◆ What needs to be done ◆
Retype the complete listing without any change.
Start of Records for the exercise
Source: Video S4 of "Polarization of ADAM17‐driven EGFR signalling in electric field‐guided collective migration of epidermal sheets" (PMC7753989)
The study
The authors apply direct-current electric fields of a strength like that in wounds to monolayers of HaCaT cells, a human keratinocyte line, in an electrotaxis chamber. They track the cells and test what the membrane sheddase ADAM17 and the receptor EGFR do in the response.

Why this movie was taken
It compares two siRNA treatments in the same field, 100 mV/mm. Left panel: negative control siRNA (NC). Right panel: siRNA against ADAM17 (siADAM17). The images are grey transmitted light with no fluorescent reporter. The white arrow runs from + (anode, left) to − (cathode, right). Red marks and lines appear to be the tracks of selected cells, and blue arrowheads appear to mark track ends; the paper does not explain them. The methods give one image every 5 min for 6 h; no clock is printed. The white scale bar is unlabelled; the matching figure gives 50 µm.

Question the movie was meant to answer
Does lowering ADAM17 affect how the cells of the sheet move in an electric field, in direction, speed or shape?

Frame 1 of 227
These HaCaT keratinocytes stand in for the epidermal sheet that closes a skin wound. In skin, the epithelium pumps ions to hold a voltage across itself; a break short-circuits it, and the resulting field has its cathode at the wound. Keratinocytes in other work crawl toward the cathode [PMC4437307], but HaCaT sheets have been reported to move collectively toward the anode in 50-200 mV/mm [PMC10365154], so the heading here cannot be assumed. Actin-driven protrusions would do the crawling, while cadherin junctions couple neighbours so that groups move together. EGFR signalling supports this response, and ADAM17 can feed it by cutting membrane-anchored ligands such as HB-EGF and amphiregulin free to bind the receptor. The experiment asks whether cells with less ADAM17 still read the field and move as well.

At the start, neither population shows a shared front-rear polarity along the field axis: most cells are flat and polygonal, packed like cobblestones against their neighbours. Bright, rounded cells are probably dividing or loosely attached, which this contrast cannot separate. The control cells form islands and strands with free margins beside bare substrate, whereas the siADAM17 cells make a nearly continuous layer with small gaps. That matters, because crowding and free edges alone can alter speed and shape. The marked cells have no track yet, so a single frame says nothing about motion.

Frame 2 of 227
End of Records for the exercise
◆ Answer to this exercise ◆
Source: Video S4 of "Polarization of ADAM17‐driven EGFR signalling in electric field‐guided collective migration of epidermal sheets" (PMC7753989)
The study
The authors apply direct-current electric fields of a strength like that in wounds to monolayers of HaCaT cells, a human keratinocyte line, in an electrotaxis chamber. They track the cells and test what the membrane sheddase ADAM17 and the receptor EGFR do in the response.

Why this movie was taken
It compares two siRNA treatments in the same field, 100 mV/mm. Left panel: negative control siRNA (NC). Right panel: siRNA against ADAM17 (siADAM17). The images are grey transmitted light with no fluorescent reporter. The white arrow runs from + (anode, left) to − (cathode, right). Red marks and lines appear to be the tracks of selected cells, and blue arrowheads appear to mark track ends; the paper does not explain them. The methods give one image every 5 min for 6 h; no clock is printed. The white scale bar is unlabelled; the matching figure gives 50 µm.

Question the movie was meant to answer
Does lowering ADAM17 affect how the cells of the sheet move in an electric field, in direction, speed or shape?

Frame 1 of 227
These HaCaT keratinocytes stand in for the epidermal sheet that closes a skin wound. In skin, the epithelium pumps ions to hold a voltage across itself; a break short-circuits it, and the resulting field has its cathode at the wound. Keratinocytes in other work crawl toward the cathode [PMC4437307], but HaCaT sheets have been reported to move collectively toward the anode in 50-200 mV/mm [PMC10365154], so the heading here cannot be assumed. Actin-driven protrusions would do the crawling, while cadherin junctions couple neighbours so that groups move together. EGFR signalling supports this response, and ADAM17 can feed it by cutting membrane-anchored ligands such as HB-EGF and amphiregulin free to bind the receptor. The experiment asks whether cells with less ADAM17 still read the field and move as well.

At the start, neither population shows a shared front-rear polarity along the field axis: most cells are flat and polygonal, packed like cobblestones against their neighbours. Bright, rounded cells are probably dividing or loosely attached, which this contrast cannot separate. The control cells form islands and strands with free margins beside bare substrate, whereas the siADAM17 cells make a nearly continuous layer with small gaps. That matters, because crowding and free edges alone can alter speed and shape. The marked cells have no track yet, so a single frame says nothing about motion.

Frame 2 of 227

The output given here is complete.